During the hearing there was argument from Mr Selemani that convictions based on a trap are not safe and should not be upheld. To that end he cited the case of R v Clever 1967 RLR 247. This case can however be distinguished from the present case as the conviction is not based on the evidence of the trap alone, but there was overwhelming evidence other than that of the trap. In fact, from the appellant’s own testimony, he does not dispute having sourced the $1 000 from the complainant nor being found in possession of the marked currency. In our view therefore the appeal against conviction has no merit.
Turning to the issue of sentence, it was submitted on the appellant’s behalf that the trial court had paid lip service to the mitigatory factors of the case and that if they had been properly taken into account, the court a quo should have imposed a non-custodial sentence.

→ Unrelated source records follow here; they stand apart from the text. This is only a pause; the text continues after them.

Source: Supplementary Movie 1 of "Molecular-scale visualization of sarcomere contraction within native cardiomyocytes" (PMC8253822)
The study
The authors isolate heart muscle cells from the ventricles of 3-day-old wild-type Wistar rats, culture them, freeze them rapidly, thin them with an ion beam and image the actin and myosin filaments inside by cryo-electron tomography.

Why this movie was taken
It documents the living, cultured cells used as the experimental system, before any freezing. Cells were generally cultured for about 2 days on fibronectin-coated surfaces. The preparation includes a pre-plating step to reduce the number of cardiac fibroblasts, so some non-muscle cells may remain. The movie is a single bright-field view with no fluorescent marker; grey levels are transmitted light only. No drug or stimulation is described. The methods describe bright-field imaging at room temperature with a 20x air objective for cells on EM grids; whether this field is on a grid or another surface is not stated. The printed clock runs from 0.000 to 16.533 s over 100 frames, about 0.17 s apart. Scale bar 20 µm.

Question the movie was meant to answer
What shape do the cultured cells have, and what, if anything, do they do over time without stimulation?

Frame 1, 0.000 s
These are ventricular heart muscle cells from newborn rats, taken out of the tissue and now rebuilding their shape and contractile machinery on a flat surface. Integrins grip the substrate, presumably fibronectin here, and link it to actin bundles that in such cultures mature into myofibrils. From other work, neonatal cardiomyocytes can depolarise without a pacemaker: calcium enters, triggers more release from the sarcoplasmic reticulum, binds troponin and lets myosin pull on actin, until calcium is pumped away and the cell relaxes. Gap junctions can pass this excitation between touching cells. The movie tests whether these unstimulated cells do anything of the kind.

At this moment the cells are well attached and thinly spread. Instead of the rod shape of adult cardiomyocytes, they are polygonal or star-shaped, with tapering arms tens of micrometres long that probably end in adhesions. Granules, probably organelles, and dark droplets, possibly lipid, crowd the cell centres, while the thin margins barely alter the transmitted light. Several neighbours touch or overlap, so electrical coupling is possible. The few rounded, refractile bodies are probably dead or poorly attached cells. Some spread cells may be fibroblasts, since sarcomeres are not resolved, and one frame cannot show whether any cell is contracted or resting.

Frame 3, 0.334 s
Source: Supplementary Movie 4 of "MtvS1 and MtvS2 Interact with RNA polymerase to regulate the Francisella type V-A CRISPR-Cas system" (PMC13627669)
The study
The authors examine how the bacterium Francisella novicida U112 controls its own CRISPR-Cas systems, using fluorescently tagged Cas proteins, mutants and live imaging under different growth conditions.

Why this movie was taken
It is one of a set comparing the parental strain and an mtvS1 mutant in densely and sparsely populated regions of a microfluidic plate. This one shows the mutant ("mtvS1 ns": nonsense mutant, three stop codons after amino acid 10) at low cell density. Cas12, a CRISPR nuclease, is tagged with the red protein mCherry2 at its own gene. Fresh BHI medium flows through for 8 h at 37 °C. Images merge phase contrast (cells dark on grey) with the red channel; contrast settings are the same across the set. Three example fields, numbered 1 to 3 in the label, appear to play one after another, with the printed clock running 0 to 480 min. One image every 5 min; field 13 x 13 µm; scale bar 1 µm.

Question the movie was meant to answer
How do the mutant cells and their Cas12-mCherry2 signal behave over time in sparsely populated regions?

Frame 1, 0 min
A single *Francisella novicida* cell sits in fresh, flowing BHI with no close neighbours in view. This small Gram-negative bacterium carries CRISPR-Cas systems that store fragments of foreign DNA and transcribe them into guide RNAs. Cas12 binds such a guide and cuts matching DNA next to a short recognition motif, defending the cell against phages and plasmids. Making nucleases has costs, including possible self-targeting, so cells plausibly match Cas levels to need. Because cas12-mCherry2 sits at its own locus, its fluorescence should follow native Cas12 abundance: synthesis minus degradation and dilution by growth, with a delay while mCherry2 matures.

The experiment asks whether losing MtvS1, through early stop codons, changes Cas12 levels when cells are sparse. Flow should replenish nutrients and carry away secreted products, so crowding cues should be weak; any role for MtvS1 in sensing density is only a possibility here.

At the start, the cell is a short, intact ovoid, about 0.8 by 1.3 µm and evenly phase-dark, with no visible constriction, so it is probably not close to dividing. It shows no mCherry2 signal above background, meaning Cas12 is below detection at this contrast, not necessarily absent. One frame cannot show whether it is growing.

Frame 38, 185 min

Mr Nemadire argued very persuasively that the trial court took into account all the factors before it and imposed an appropriate sentence. An examination of case law shows that the courts have, over the years, always viewed corruption with abhorrence particularly when it has related to police officers or people in the employment of the State. This has been reflected in the sentences which have been meted out.
This case is particularly aggravated because the appellant brazenly took into his possession and destroyed the blood samples of the complainant, thereby destroying the evidence for the drunken driving charge. To date the complainant has not been tried for the offence. The accused thereafter persistently and aggressively pursued the complainant, demanding the $1 000, and on one occasion asked for the complainant’s motor vehicle. Such behaviour in our view can only be curbed by imposing deterrent sentences. In the case of Attorney General of Zimbabwe v Bryan Johnsen & Patrick Maganja SC 119-98 GUBBAY CJ said about the approach to sentencing on conviction of corruption:
“Where the offender is a police officer or agent of the State, a custodial punishment is called for unless there are cogent reasons which indicate the contrary.”
The courts have taken this position in relation to offences involving corruption because corruption is difficult to detect by its very nature. In S v Ngara 1987 (1) ZLR 91 (SC) the court said –
“Any form of corruption resorted to by government servants, especially police officers whose duty it is to uphold the law and by their conduct set an example of impeccable honesty and integrity, is rightly viewed by the courts with abhorrence.”
In S v Choba SC 114-92 the appellant solicited a bribe of $135 from the complainant in order to drop the charges and he was sentenced to 12 months imprisonment with 2 months suspended. In Siwawa v S SC 195-95 the Supreme Court confirmed the sentence of 12 months imprisonment with 5 months suspended where the appellant had solicited a bribe of $2 000 from an accused person promising to destroy his docket.
We have found nothing, on the papers before us to persuade us to change the approach which has been taken by the courts in previous cases nor found any misdirection by the court a quo.
Accordingly the appeal against both conviction and sentence is dismissed.
Omerjee J agrees.
Messrs Gonese & Ndlovu, applicant’ legal practitioners.
The Attorney-General’s Office, respondent’s legal practitioners.